Sometime over the weekend, the vandals tore apart planters, broke wooden benches, shattered a ladder and ripped out hoses that were used for an irrigation system at Global Family Elementary School on 40th Avenue in East Oakland. A school staff member discovered the damage Monday, leaving the school’s principal with a simple question: “Why would something like this happen?”
“It’s a little disheartening,” said Principal Juan Vaca, who added that it was “an opportunity for us to connect and come together.”
The garden was revitalized during the winter of the 2022-23 school year with the aid of KABOOM! and the Currys’ Eat. Learn. Play. Foundation. With a few other partners, they helped fund the installation of eight new gardening beds and several wooden benches for children to sit and enjoy the numerous flowering trees and plants bursting in shades of red and orange.
It was part of a larger renovation project that also included the creation of a new, colorful playground and sports court. The goal was to make the garden more of a “welcoming” space for children to learn where they get their food, Vaca said. To that end, the school partnered with the nonprofit FoodCorps to garden fresh tomatoes, strawberries, peas and other vegetables.
“They get to get their hands dirty in a really constructive way, and see how food is grown and how the food can go to the table,” said John Sasaki, an Oakland Unified School District spokesman. “So this is a really, really important part of the school community.”
On Tuesday, the garden sat in shambles. Concrete bricks forming a wall near the garden’s entrance lay shattered on the ground. Wheelbarrows were overturned, a hay bail was torn apart and plants lay on their sides throughout the garden in broken pots.
The vandals completely ripped out the plastic piping supplying water to one gardening bed, while either ripping or cutting up piping in multiple other beds. Shards of wooden benches were strewn on the ground. A wooden sign declaring “Your mind is a garden” lay in two pieces beside a tree.
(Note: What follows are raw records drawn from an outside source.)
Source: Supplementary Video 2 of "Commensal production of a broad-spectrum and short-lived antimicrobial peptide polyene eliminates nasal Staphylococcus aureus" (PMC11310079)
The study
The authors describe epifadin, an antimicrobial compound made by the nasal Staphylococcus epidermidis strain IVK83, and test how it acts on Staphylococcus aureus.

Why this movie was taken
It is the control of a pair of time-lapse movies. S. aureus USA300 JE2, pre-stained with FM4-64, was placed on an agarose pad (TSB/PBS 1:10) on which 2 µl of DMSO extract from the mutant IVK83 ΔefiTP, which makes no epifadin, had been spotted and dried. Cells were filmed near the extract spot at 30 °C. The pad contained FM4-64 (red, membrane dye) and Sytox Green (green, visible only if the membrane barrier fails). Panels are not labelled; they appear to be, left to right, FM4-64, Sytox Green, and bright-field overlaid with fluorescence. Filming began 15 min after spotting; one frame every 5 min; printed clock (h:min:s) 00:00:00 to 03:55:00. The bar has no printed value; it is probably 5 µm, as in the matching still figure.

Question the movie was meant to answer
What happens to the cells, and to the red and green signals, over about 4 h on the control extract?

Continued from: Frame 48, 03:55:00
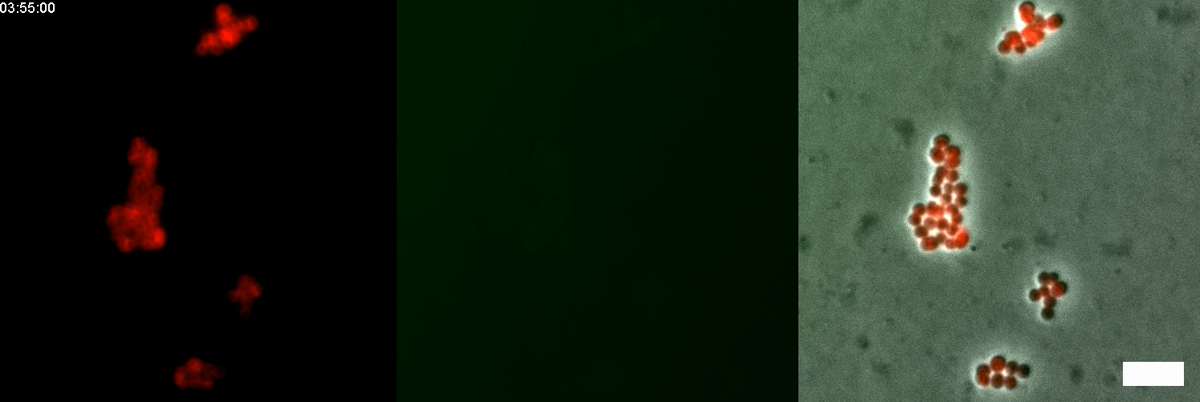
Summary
*S. aureus* grows by enlarging, building a septum across each coccus and splitting the wall over it; daughters usually stay attached, and turning division planes make clusters. On the control extract no coccus split for the first 30 minutes, but some already carried septa, and all groups enlarged by roughly 15 to 20 percent, so there was no long lag in growth. The first pair became four cells between 30 and 40 minutes, the uppermost group's large coccus split by 65, and the lowest pair became four between 55 and 70; these splits may have finished septa begun before filming. A cell born on the pad divided again by 115 minutes, and cells of the first quartet did so by 125 to 130, after 85 to 95 minutes, showing complete cycles there. The lone pair first divided only around 145 minutes. Near 155 minutes the first group opened into a hook, and during a burst of about ten splits between 180 and 195 its offspring joined the neighbouring cluster as one microcolony. Division continued to 235 minutes, taking 13 cocci to about 45 to 50. FM4-64 marked membranes and probable septa, while Sytox stayed excluded.

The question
The cells survive, grow and divide on the control extract, with no visible lysis. FM4-64 stays with cells and outlines membranes and septa; it is stronger in cells by 02:00 than at the start, but its shared swings accompany changes in sharpness and probably reflect focus, so intensity does not measure membrane growth. Sytox never gives bright DNA staining. Its panel brightens slowly over four hours, but as a haze over cell-free agarose too, with cells barely above it. The movie answers this clearly for this field: compare 00:00 and 00:15 with 02:00, 03:00 and 03:55. It only partly excludes mild inhibition, because there is no extract-free pad. It contains no Sytox-positive cell of its own, but in the paired epifadin movie cells turn brightly Sytox-positive from the first five minutes and lose FM4-64, so the dye combination can report barrier failure; what epifadin does must be judged there.

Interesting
1. Some large, FM4-64-rich cocci, in the uppermost group and at the cluster's lower edge, seem to divide little. Many carry FM4-64 lines, so they may have built septa but not split the wall, or lie stacked with daughters out of focus. They were rich in dye from the start, so their brightness is not evidence of slow growth alone. Confidence is low, because depth could mimic this. Tracking lineages in z-stacks, with and without FM4-64 and with a wall pulse label, would test it.

2. Sister cells drift far out of step: two cluster sisters took about 55 and 110 minutes, and in the first quartet cycles ran from 85 to 95 up to about 150. A septal line visible for over an hour before one late split, and daughters that divide again within about 20 minutes, suggest that the timing of wall splitting varies, not only growth. In strain JE2, the amidase Sle1 is known to set the onset of splitting (PMC7187620). Confidence is moderate, limited by crowding. A fluorescent FtsZ and a wall label, imaged every minute, would separate the two.

3. The hook shows that attached daughters can swing apart without separating fully. Crowding force and local wall hydrolysis probably act together. The movement is clear, the cause a guess. Mutants lacking hydrolases such as Atl or Sle1, on pads of different stiffness, would test it.

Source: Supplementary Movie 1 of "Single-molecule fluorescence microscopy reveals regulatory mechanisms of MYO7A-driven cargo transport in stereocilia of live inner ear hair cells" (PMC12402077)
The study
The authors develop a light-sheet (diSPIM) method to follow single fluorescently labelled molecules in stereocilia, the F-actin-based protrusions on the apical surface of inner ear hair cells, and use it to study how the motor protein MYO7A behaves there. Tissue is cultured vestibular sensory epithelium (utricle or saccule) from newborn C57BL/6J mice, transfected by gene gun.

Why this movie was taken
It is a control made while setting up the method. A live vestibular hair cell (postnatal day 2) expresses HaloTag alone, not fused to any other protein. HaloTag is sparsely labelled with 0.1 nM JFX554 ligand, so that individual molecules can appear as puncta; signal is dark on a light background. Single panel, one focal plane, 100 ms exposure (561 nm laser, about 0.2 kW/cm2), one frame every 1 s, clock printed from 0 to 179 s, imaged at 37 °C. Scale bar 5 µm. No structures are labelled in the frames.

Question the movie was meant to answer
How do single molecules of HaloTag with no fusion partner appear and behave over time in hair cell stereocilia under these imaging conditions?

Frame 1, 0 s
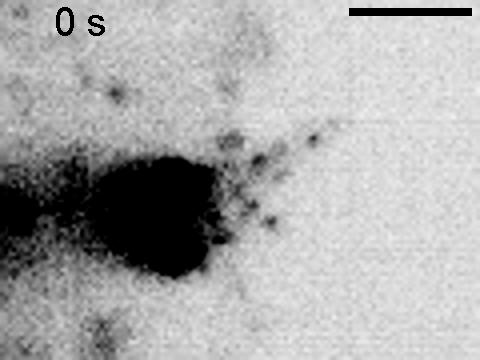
A vestibular hair cell turns bundle deflection into an electrical signal. Stereocilia, membrane-covered rods of tightly cross-linked, parallel F-actin, rise from its apical surface in rows of graded height, and tip links between neighbours pull on transduction channels when the bundle bends. Proteins reach stereocilia tips by diffusion or carried by myosins such as MYO7A, which walk toward the barbed ends of actin at the tips. This cell expresses HaloTag alone, a soluble protein of about 33 kDa with no motor or known actin-binding domain. It therefore tests how an unattached tag behaves: any persistent binding or directed run here would warn against crediting such behaviour to MYO7A.

At the start, the cell body holds so much labelled HaloTag that its signal is saturated, as expected for a cytosolic protein even at sparse labelling. Beyond its apical side, the bundle region carries haze and roughly ten discrete puncta, most within 3 µm of the apical surface and the farthest clear one about 4 µm out, probably along a tall stereocilium. Free HaloTag should blur within 100 ms, so sharp puncta suggest molecules briefly slowed or trapped, though aggregates or vesicles could look similar. A punctum of similar sharpness lies away from this cell, so some signal may be nonspecific dye or autofluorescence. One frame cannot reveal motion.

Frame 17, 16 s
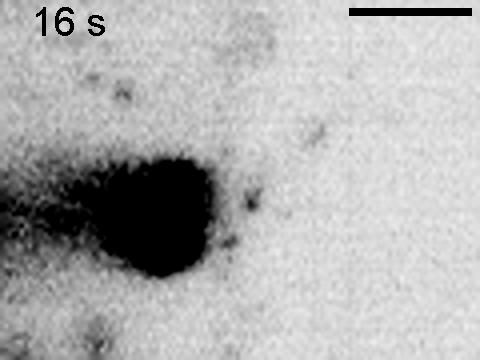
HaloTag molecules exchange quickly between the cell body and most of the bundle, but at two places some label stays put. Over these 16 s most puncta beyond the apical surface change number and position every second, with no steady outward movement, and the haze between them rises and falls. A small soluble protein diffusing at even 1 µm²/s would cover more than a micrometre in one second along a stereocilium, so this turnover fits free molecules.

Two spots break the pattern. One about 4 µm out sits within roughly 0.2 µm of one position in every second from 0 to 13 s, then fades through 16 s. Another, about 1.5 µm from the apical surface, keeps its place through the whole interval. Independent visits by free molecules would hardly refill one point every second, so a trapped molecule, a small aggregate or label stuck to a stereocilium fits better. A neighbouring spot nearly 1 µm from the distal one appears only at 10 and 11 s, as a separate visit would. No punctum makes a sustained run toward the tips.

The puncta away from this cell also stay nearly in place, so they are more likely trapped dye or autofluorescence than free HaloTag.

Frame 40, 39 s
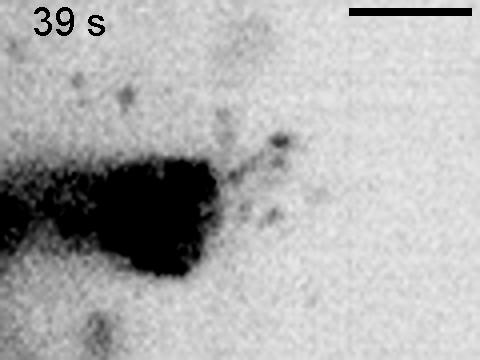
HaloTag keeps entering and leaving individual stereocilia, and its blurred paths now reveal some of them. At 20 s, and most clearly at 39 s, faint linear streaks run from the apical surface into the bundle. The likely cause is one or more unbound molecules moving along a narrow actin-filled shaft during the 100 ms exposure, blurring lengthwise because the membrane confines them sideways. The streaks and clusters appear along different shafts from second to second, and none advances steadily toward the tips, as expected for a tag without a motor.

The distal site about 4 µm out again holds label: a compact spot lies within about 0.2 µm of its earlier position in every second from 18 to 31 s. It is strongest at 20–23 s, then sits at roughly half that contrast from 26 to 31 s, as if one of two labels had left or bleached. It is missing at 32 s, back weakly at 33 s and gone from 34 s. Two holds of about 14 s at one point favour trapping or sticking there over chance visits, so lingering is possible without MYO7A. The basal spot, by contrast, swells into a strong elongated patch at 17–18 s and is gone by 21 s. The spot about 3 µm out at 39 s cannot be linked to the distal site.

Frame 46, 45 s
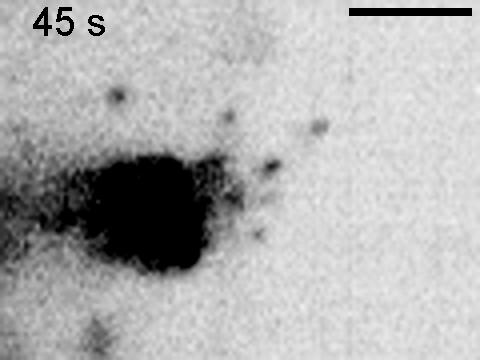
HaloTag is exploring the length of a single tall stereocilium about as fast as a free protein would. Along this shaft the label is two compact spots about 1.3 µm apart at 40 s, an elongated patch at 42 s, a faint streak of nearly 3 µm at 43 s, then a compact distal spot with a trailing streak at 44 s. A single molecule blurring that far in 100 ms would need roughly 15 µm²/s, close to the 12.8 µm²/s measured for GFP in open cytoplasm and only slightly lower in actin stress fibres (PMC11263330); several molecules could also make the streak. Even MYO10, a fast motor, peaks near 1.4 µm/s in filopodia (PMC5077179), too slow to draw it.

Spots from 39 to 42 s could be joined into an outward run of about 1.2 µm at 0.4 µm/s, but it dissolves into the 43 s streak, and independent visits on one shaft would line up like this now and then.

The far spots at 40, 44 and 45 s lie about 0.6–1 µm from the site that held label until 33 s, displaced mostly sideways, so they probably mark a neighbouring stereocilium. No compact spot is there at 41 or 43 s, which favours repeated visits to this place rather than trapping. The main off-cell punctum persists through this interval, so it is probably not freely diffusing HaloTag.

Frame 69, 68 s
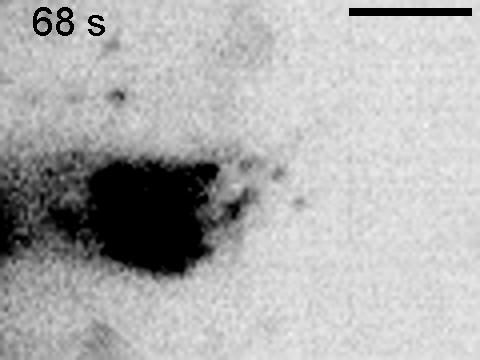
HaloTag is passing along the full length of tall stereocilia, from near the base to the far end. At 46 s a chain of puncta more than 3 µm long fills one shaft, probably several molecules at once, and at 49 s a streak about 4 µm long runs outward from a compact basal spot, ending close to the distal site occupied at 44–45 s. Given these lengths, several molecules on one shaft are likelier than a single one.

That site is then mostly empty, with one compact spot near it at 59 s. Label also reaches farther: a spot about 6 µm from the apical corner appears faintly at 46 and 48 s, clearly at 50–51 s and again at 54 s, with weaker, shifted signal at 52 s and none compact at 53 s. It lies over 1 µm beyond the other site, so it probably marks the tip of a taller stereocilium, and its gaps suggest short visits, though blinking or defocus could also make them. By 68 s the remaining puncta are nearer the base, some possibly on other shafts. HaloTag therefore visits tips without lasting accumulation, as expected without a motor or binding site.

The brief projections at the apical corners probably reflect changing label in stereocilia bases, not cell shape change. The main off-cell punctum fades around 53–58 s and returns, so blinking, defocus or repeated visits by molecules remain possible.

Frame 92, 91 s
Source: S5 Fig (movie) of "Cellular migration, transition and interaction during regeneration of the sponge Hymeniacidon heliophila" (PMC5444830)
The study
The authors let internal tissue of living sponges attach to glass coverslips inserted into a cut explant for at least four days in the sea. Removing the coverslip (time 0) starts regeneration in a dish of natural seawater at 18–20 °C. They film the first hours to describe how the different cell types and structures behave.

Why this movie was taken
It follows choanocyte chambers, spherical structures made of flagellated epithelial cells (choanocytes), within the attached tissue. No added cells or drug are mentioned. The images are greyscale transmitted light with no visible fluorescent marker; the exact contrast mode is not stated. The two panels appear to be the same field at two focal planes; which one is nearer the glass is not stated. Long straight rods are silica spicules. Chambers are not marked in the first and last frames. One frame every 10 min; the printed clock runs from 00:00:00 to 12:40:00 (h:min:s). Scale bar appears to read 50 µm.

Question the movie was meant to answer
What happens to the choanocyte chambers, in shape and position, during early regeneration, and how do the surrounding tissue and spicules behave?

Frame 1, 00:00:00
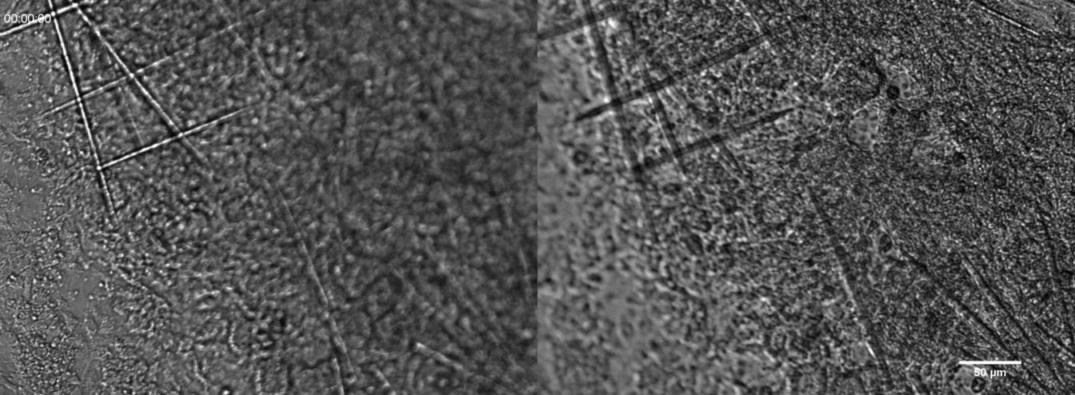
This is a sponge fragment newly separated from its body, with its water-pumping tissue spread against glass. In an intact sponge, choanocytes line small spherical chambers, and their beating flagella draw water through canals while their microvillar collars trap food particles. Flattened pinacocytes line the canals and cover the surface. Between these layers lies the mesohyl, a collagenous matrix with crawling cells such as archaeocytes, stiffened by silica spicules. Removing the coverslip from the explant cut this tissue off from the main canal system. The movie asks whether its chambers persist, move, change shape or come apart as the fragment reorganises.

At time 0 the tissue is dense on one side and thins to a ragged margin, beyond which scattered small cells or cell fragments lie on the glass; no continuous covering epithelium is evident at that edge. Spicules cross one another near the margin and run singly deeper in, probably still held by matrix and cells. In one focal plane, pale rounded areas roughly 25–35 µm across sit within the granular tissue. Their size would suit choanocyte chambers, but they could also be canal spaces, since neither collars nor flagella are resolved. One still frame cannot show whether any chamber is pumping or any cell is migrating.

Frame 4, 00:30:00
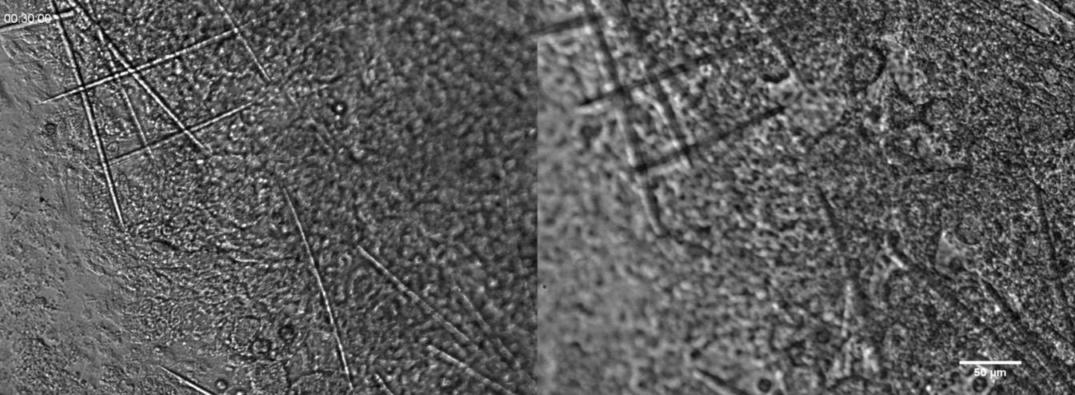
The fragment's spicule framework and inner bodies largely hold over the first half hour, and its free edge changes less than it seems to. The loose round cells or fragments outside the margin look flatter from 10 minutes on, but the focus of this plane shifts in the same step, and a granular patch of them stays on the glass. Some may have spread or washed away; this is not established. In explants of this kind, thin areas are a single layer of basopinacocytes stuck to the glass [PMC13582140], so the smooth, thinly textured zone is probably that basal epithelium.

Deeper in, granular round bodies about 25–30 µm across now stand out by their dark rims, several beside pale, angular spaces. This makes the rounded bodies the better chamber candidates and the pale areas noted earlier more likely canal spaces or gaps. Some outlines recur from 10 to 30 minutes, arguing against immediate wholesale chamber breakdown. The crossed spicules shift by only micrometres, suggesting that matrix and cells still hold them; pumping remains unresolved.

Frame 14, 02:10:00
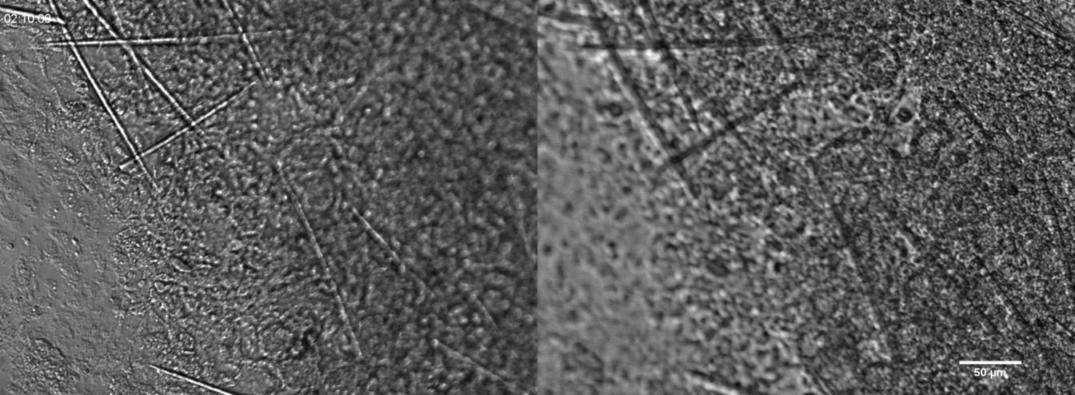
The sponge tissue is now remodelling mechanically: its dense margin draws inward by tens of micrometres, leaving a wider thin, smooth zone outside it. The crossed spicules separate and rotate in opposite senses. One swings nearly 20° to lie flatter, almost entirely after 1 h 20 min; a short rod at the very edge has been turning the same way throughout, by about 25°. Another steepens, and the outermost crossed one tilts with its tip moving about 40 µm, both steadily. Such uneven motion argues against stage drift; probably crawling or contractile mesohyl cells and pinacocytes pull on the matrix holding the rods. Retraction and cell redistribution cannot be separated here.

Deeper in, several dark-rimmed chamber candidates persist. One about 25 µm across, close to the margin, stays recognisable and nearly in place from 0:40 to 2:10; another, deeper, keeps its ring over the same time and shifts by only about 10 µm; a third sits beside a pale space. They sharpen and blur as focus varies but do not break up. A neighbouring pale space shrinks or closes while another, near the spicule crossing, expands around several dark cells, suggesting that canal spaces or gaps are being reshaped.

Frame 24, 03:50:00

All of the destruction was caught on security cameras. On Tuesday, school and district officials vowed to fix the damage and have the garden ready for children when the next school year begins. They had no estimate for how much the repairs might cost.
“When you see something like this, it just shows us there are people who have these ideas, who think destroying is better than building,” Sasaki said. “And so we want people to know there is a better choice — if you’re someone who thinks it would be funny or fun to go out and do something like this, in Oakland or somewhere else, we want you to make a better choice.”